**What is required**. Return all lines of the data in which the string "system" occurs.

**Listed records**.
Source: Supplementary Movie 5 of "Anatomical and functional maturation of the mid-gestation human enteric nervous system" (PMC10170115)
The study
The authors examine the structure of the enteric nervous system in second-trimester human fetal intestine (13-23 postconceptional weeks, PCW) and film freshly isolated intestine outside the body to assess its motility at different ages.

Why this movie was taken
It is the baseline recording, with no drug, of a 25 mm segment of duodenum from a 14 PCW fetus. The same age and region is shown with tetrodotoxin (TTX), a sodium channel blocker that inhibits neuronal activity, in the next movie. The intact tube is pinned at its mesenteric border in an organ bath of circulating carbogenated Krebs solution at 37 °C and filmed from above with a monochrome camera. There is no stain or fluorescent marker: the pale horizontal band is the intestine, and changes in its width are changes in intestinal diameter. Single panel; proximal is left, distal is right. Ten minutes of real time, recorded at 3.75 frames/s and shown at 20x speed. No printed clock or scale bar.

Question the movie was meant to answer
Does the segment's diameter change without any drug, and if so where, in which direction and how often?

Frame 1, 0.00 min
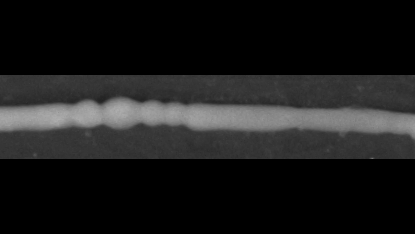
The 14 PCW duodenum is a young muscular tube whose diameter is set mainly by circular smooth muscle, which narrows the lumen when it shortens; longitudinal muscle runs along the tube outside it. From other work, embryonic gut muscle can contract by itself through calcium entry (in chick, PMC5319669). Cells carrying the Kit marker of interstitial cells of Cajal, the later slow-wave pacemakers, are found in human small bowel from 12 to 13 weeks of gestation (PMC10133055), though their presence does not show that they already pace. The same caution holds for the enteric neurons, which are present at this age but may not control movement. With no drug in the warm, oxygenated bath, this recording asks what the isolated segment does without brain or spinal input, as the reference for blocking neuronal firing with TTX.

The circular muscle already appears active in one region: in the proximal half, several narrow rings pinch the wall from both sides, leaving four rounded bulges between them. The largest bulge is wider than the neighbouring tube, probably because contents are squeezed into a stretch of relaxed wall. The far proximal end is nearly uniform, and the distal half carries no rings, only a gentle narrowing by about a fifth some two-thirds of the way along. A single frame cannot tell whether the rings are travelling, pulsing in place or held as sustained tone, nor whether nerve or muscle drives them.

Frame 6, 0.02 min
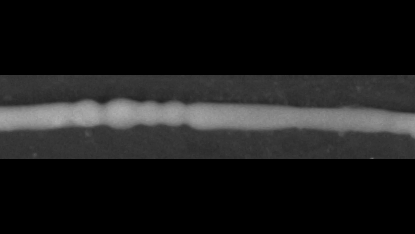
The circular muscle is actively changing its contraction pattern, so the pinched region is not simply a fixed shape of the tube. Over about a second the two distal-most rings move apart: the last shifts slightly distally, with its shoulder now farther along the wider tube, while its neighbour shifts toward the stomach end. The bulge between them lengthens and fills out. Probably one band contracted first and excitation is now spreading away from it in both directions, so that muscle shortens farther and farther from the start while the middle relaxes.

More proximally, the ring bordering the largest bulge on its distal side begins to open in place and the bulge becomes slightly narrower, while the ring on its proximal side holds. The distal half shows no new ring. This is therefore a local event, not a wave sweeping the segment. Spread through electrically coupled muscle could produce it, with or without early pacemaker input, and so could local nerve activity; the change in diameter alone does not separate these.

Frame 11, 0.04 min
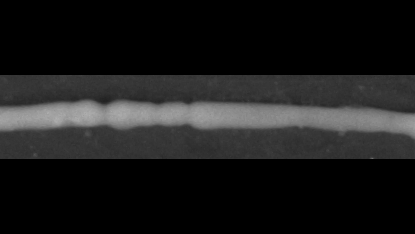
The circular muscle in one band has relaxed while its neighbours stay contracted. The ring just distal to the largest bulge has opened in place, so that bulge and the next merge into one longer chamber; this muscle let go, probably as calcium was cleared from its cells, with pressure from the contents helping to push the wall outward. Inhibitory nerve input could also relax it.

The next ring down the tube behaves differently. It keeps its depth and continues to slide toward the stomach end, while the distal-most ring has edged a little farther distally and then begins to fade. The two are still separating, which supports excitation spreading both ways from a point between them. The ring proximal to the largest bulge holds and creeps slightly distally, toward the advancing one. The downstream duodenum forms no ring. Contents are therefore being shuffled between pockets over a short stretch, with no sustained transport visible yet.

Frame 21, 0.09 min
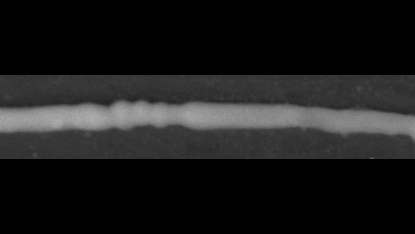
The circular muscle contracts again at the place the earlier pair of rings moved away from. A new ring closes there as the old distal-most ring fades, roughly four seconds after the start of the recording, and soon becomes the deepest narrowing in the cluster. It looks broad and lies proximal to the faded ring because it is a fresh contraction at the starting point, not the old ring moving backward.

The earlier ring that left toward the stomach end is still travelling and now lies well inside the former long chamber, and a shallower notch proximal to it divides the chamber further. From the other side, the most proximal ring creeps distally and becomes shallower. Contractions approaching each other across a cluster of small pockets would probably mix contents more than carry them along. A repeating start point with spread to both sides fits excitation in coupled muscle or an early pacemaker; local nerve input is not excluded.

In the distal half, a patch of the gently narrower stretch has darkened. Its width has hardly changed since the start, so this may be a weak contraction or a tilt of the wall.

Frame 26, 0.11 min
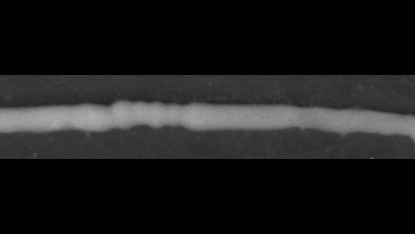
The circular muscle repeats the two-way spread. The broad new ring has split into two finer rings with a small bulge opening between them: one moves toward the stomach end and the other distally, carrying the shoulder of the wider tube with it. This is the same event seen in the first second, so the distal edge does not wander at random; it advances each time a ring runs out to it and falls back when the ring fades and the start point fires again. In embryonic chick gut, contraction likewise begins at a point and leaves as two waves in opposite directions, even with neuronal firing blocked (PMC5319669).

The ring from the earlier firing continues toward the stomach end and is nearing the middle of the cluster. The most proximal ring is still present but weaker. The pockets between are shallow, so each band probably presses only a little content into its neighbours. Poorly insulated spread through muscle is the simplest reading, but local nerve input is not ruled out.

Farther distally, the gentle narrowing keeps its width and only its shading changes, so a second contraction site remains uncertain.

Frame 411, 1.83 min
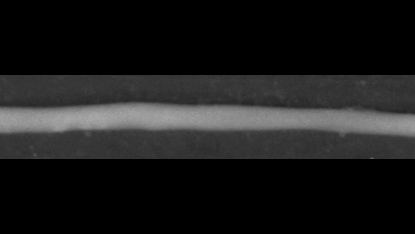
The circular muscle of the proximal half has relaxed after a gradual run-down, and the segment is now in a quiet phase. The same start point fired again at about 0.3 and 0.45 min, each time sending paired rings toward the stomach end and distally. Its rings then reached less far, until from about 0.9 min a single ring at the distal edge closed and opened in place roughly every seven and a half seconds, last strongly at 1.43 min. Spread therefore failed before the rhythm did, as expected if excitation still arose while neighbouring muscle no longer followed.

The formerly pinched wall has widened to the diameter of its neighbours, so the bands let go rather than merging into one long contraction. The gentle distal narrowing remains, so it is probably built into the tube or its mounting.

Quiet does not mean motionless. The wall still widens and narrows by a percent or two, and the tube sways, at about eight to nine cycles per minute. This closeness to the ring rhythm makes weak muscle activity, perhaps longitudinal, more likely than random bath flow. Fading muscle excitability and inhibitory nerve input both remain possible.

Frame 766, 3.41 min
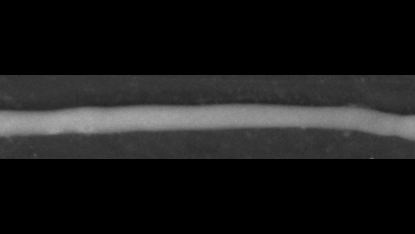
The circular muscle stays quiet along most of the segment: since the last note no deep ring has formed in the proximal half or mid-segment, and the stretch that once held several rings keeps an almost even diameter. The strong contractions are therefore intermittent, with a pause of well over a minute and a half here.

A weak rhythm goes on underneath. The tube sways at almost nine cycles per minute, and proximally the wall still narrows and widens by a percent or two at nearly the same rate, while toward mid-segment this fades out. The sway keeps the pace of the earlier rings, so it probably comes from muscle, perhaps longitudinal muscle shortening unevenly around the wall, although slow perfusion could add to it. A timer may still be running while circular muscle hardly responds.

At the distal bend, the wall has a shallow neck just before a wider end. The neck deepens and relaxes a little, and over ten to twenty seconds it shifts distally and returns. It may be weak circular contraction, but bending of the tube could also shape it. Quiet muscle alone does not show whether nerves are inhibiting it or excitation is simply too weak.

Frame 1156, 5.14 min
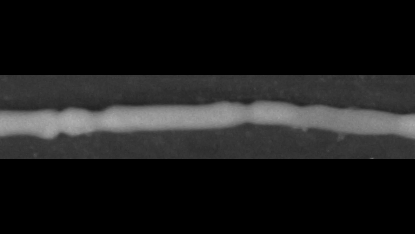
The circular muscle has left its quiet phase and now contracts at two sites, with a long, smooth stretch of open wall between them. The proximal site began first, at about 4.35 min, as a single ring; the second began at about 4.6 min some two-thirds of the way along. Each has since widened into a cluster, the distal one mainly by its border advancing toward the stomach end. Strong activity is therefore intermittent and not confined to the proximal half.

The two clusters share a pattern. At the distal site a ring closes and creeps toward the stomach end while a weaker arm goes the other way, and then a second ring closes near where the first began. In the proximal cluster, rings also leave a central point in both directions, and a pocket flattens and re-forms between them.

Both sites repeat about every seven and a half seconds, or eight per minute, over several cycles. This fits a myogenic or early pacemaker rhythm spreading from a local start, then waiting for the muscle to recover; nerve input remains possible. Neither cluster crosses the open stretch, so this probably mixes contents locally instead of carrying them distally.

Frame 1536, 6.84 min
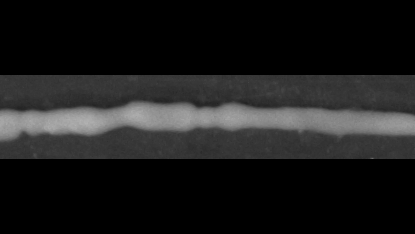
The circular muscle is now contracting over most of the proximal half and from mid-segment to about two-thirds of the way along. The smooth open stretch between the two sites has not been broken by rings, but it has shortened by more than half since the last note, because both clusters extend toward it. It is also roughly a tenth wider, probably because each cluster pushes contents into it, from opposite sides.

Each cluster still starts its rings at one point. At the distal site most of the travel is toward the stomach end: a rounded pocket swells, slides that way and shrinks as the ring behind it follows, and a new one opens distally. At the proximal site a long arm runs to the stomach end and a shorter one runs distally to the edge of the open stretch. Both repeat every 7.3 seconds or so, a little over eight cycles per minute, as they did earlier.

This steadiness over many cycles strengthens the case for rhythmic excitation. Slow waves from interstitial cells of Cajal, or pacemaking in the muscle itself, could time it through cell-to-cell coupling. Rhythm alone does not exclude nerves. The likely effect is local squeezing and mixing, not distal transport.

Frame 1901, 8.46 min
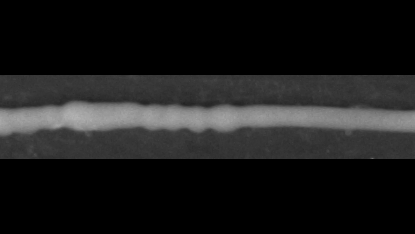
The circular muscle is now rhythmically active without a break from the proximal region to about two-thirds along, because the two clusters have joined. The open chamber between them shortened and swelled until rings from both sides reached it, and it disappeared at about 8.1 min. Its contents have probably been pressed back into the finer pockets on either side.

Rings now meet where the chamber was. Those from the distal start point travel toward the stomach end, those from the proximal one travel distally, and where two arrive together both vanish, with none passing through. In embryonic chick gut, opposing contraction waves also annihilate on meeting (PMC5319669), which is expected if muscle that has just been excited is briefly unable to respond. A third start point has appeared near the proximal end and sends rings both ways; the largest pocket lies between it and the next cluster, where the order is poor and necks deepen or fade almost in place.

Rings repeat every seven seconds or so. Several start points at similar rates favour local pacemaking in muscle or interstitial cells of Cajal, though nerves could still start or shape it. The distal third forms no ring and keeps an almost even diameter.

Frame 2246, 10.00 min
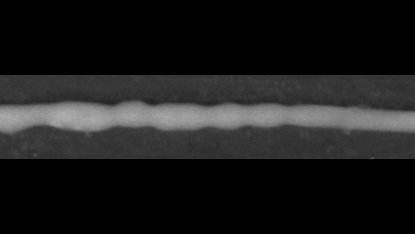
The circular muscle now contracts as ordered trains of rings running in opposite directions. From its distal edge, about two-thirds to seven-tenths along, rings and the pockets between them move together toward the stomach end, at about 0.4 mm per second if the visible tube is the 25 mm segment. From the proximal cluster another train moves distally. They meet just proximal to mid-segment and vanish there, cycle after cycle. In about seven seconds, each pocket in the distal train nearly takes its proximal neighbour's place.

The distal start point has moved slightly farther distally in the last minute, while the remaining tube beyond stays smooth. Excitation probably begins at this edge and spreads by cell-to-cell coupling, with muscle or early interstitial cells of Cajal setting the pace. The point near the proximal end still sends rings both ways. Only the stretch between it and the next train is disordered, where pockets merge and divide and necks creep slowly.

Without drug, strong contraction is therefore intermittent and, when present, rhythmic at a little over eight per minute, with rings leaving several start points in both directions. Converging trains probably mix contents rather than carry them distally. Whether this needs neuronal firing is for TTX to test.

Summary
The circular muscle of this fetal duodenum narrows the tube in short rings, and the pockets between them fill as neighbouring muscle relaxes. From 0.00 to about 0.8 min, one place in the proximal half fired repeatedly, and each firing sent a ring toward the stomach end and another distally. A single ring then pulsed in place until 1.43 min. From about 1.7 to 4.3 min no strong ring formed away from the distal end. Two new clusters then began, proximally at about 4.35 min and some two-thirds along at 4.6 min. They grew toward each other, squeezed the open stretch between them until it disappeared at about 8.1 min, and from then on their rings met and vanished just proximal to mid-segment. A third start point appeared near the proximal end.

Strong contraction is intermittent, but a weak rhythm persists. In the quiet phase the tube sways, and much of the proximal wall widens and narrows by a percent or two, at about eight to nine cycles per minute, close to the ring rate. Excitation from muscle or early interstitial cells of Cajal is a likely timer. The visible effect is probably mixing.

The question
Yes: diameter changes without drug, and the movie shows this clearly. Strong rings form from the proximal end to about seven-tenths of the visible length, each narrowing the tube by roughly a fifth. Beyond that the tube forms no deep rings; the far distal end shows weaker moving narrowings until about 8 min. There is no single direction: rings leave each start point both ways, the arm toward the stomach end is the longer one from the distal site, and rings from the proximal cluster run distally. No contraction sweeps the segment. When a site is active, rings recur every 7.0 to 7.5 s, or about 8.0 to 8.6 per minute, at several sites over many cycles.

Dependence on nerves cannot be read from this movie alone. In the companion TTX recording of the same age and region, rings were absent from most of the tube for several minutes. They then returned after about 8 min from proximal and distal sites, mostly at seven to eight per minute, and spread much as here. The pattern therefore probably does not need neuronal firing, but with one recording each, an effect on strength or timing remains possible.

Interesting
First, rings start at a few points, spread both ways and vanish on meeting. In embryonic chick gut the same is seen and is unaffected by TTX at the stages tested (PMC5319669), and a model with only spontaneously firing muscle and a recovery time produces slowly drifting start points (PMC9465477). I am confident of the pattern here; calcium imaging could show whether muscle or interstitial cells fire first, and blocking gap junctions or the ANO1 channel could test coupling and pacemaking.

Second, the period is steadier than the strength. A timer may run continuously while muscle excitability or calcium entry decides whether a ring forms, since the early rings stopped spreading before they stopped recurring. I am moderately sure; sway could feed into the small width changes, and voltage or calcium imaging in the quiet phase would settle it.

Third, the distal third forms almost no deep rings. Its muscle may be less excitable, less mature or inhibited, although dissection or mounting could also explain it; the gentle narrowing at its start is there from the first frame. I am sure of the pattern but not its meaning. More specimens, local stimulation, staining for muscle and interstitial cells, and blocking inhibitory transmission would help.

**Output below**.
Source: Supplementary Movie 5 of "Anatomical and functional maturation of the mid-gestation human enteric nervous system" (PMC10170115)
The authors examine the structure of the enteric nervous system in second-trimester human fetal intestine (13-23 postconceptional weeks, PCW) and film freshly isolated intestine outside the body to assess its motility at different ages.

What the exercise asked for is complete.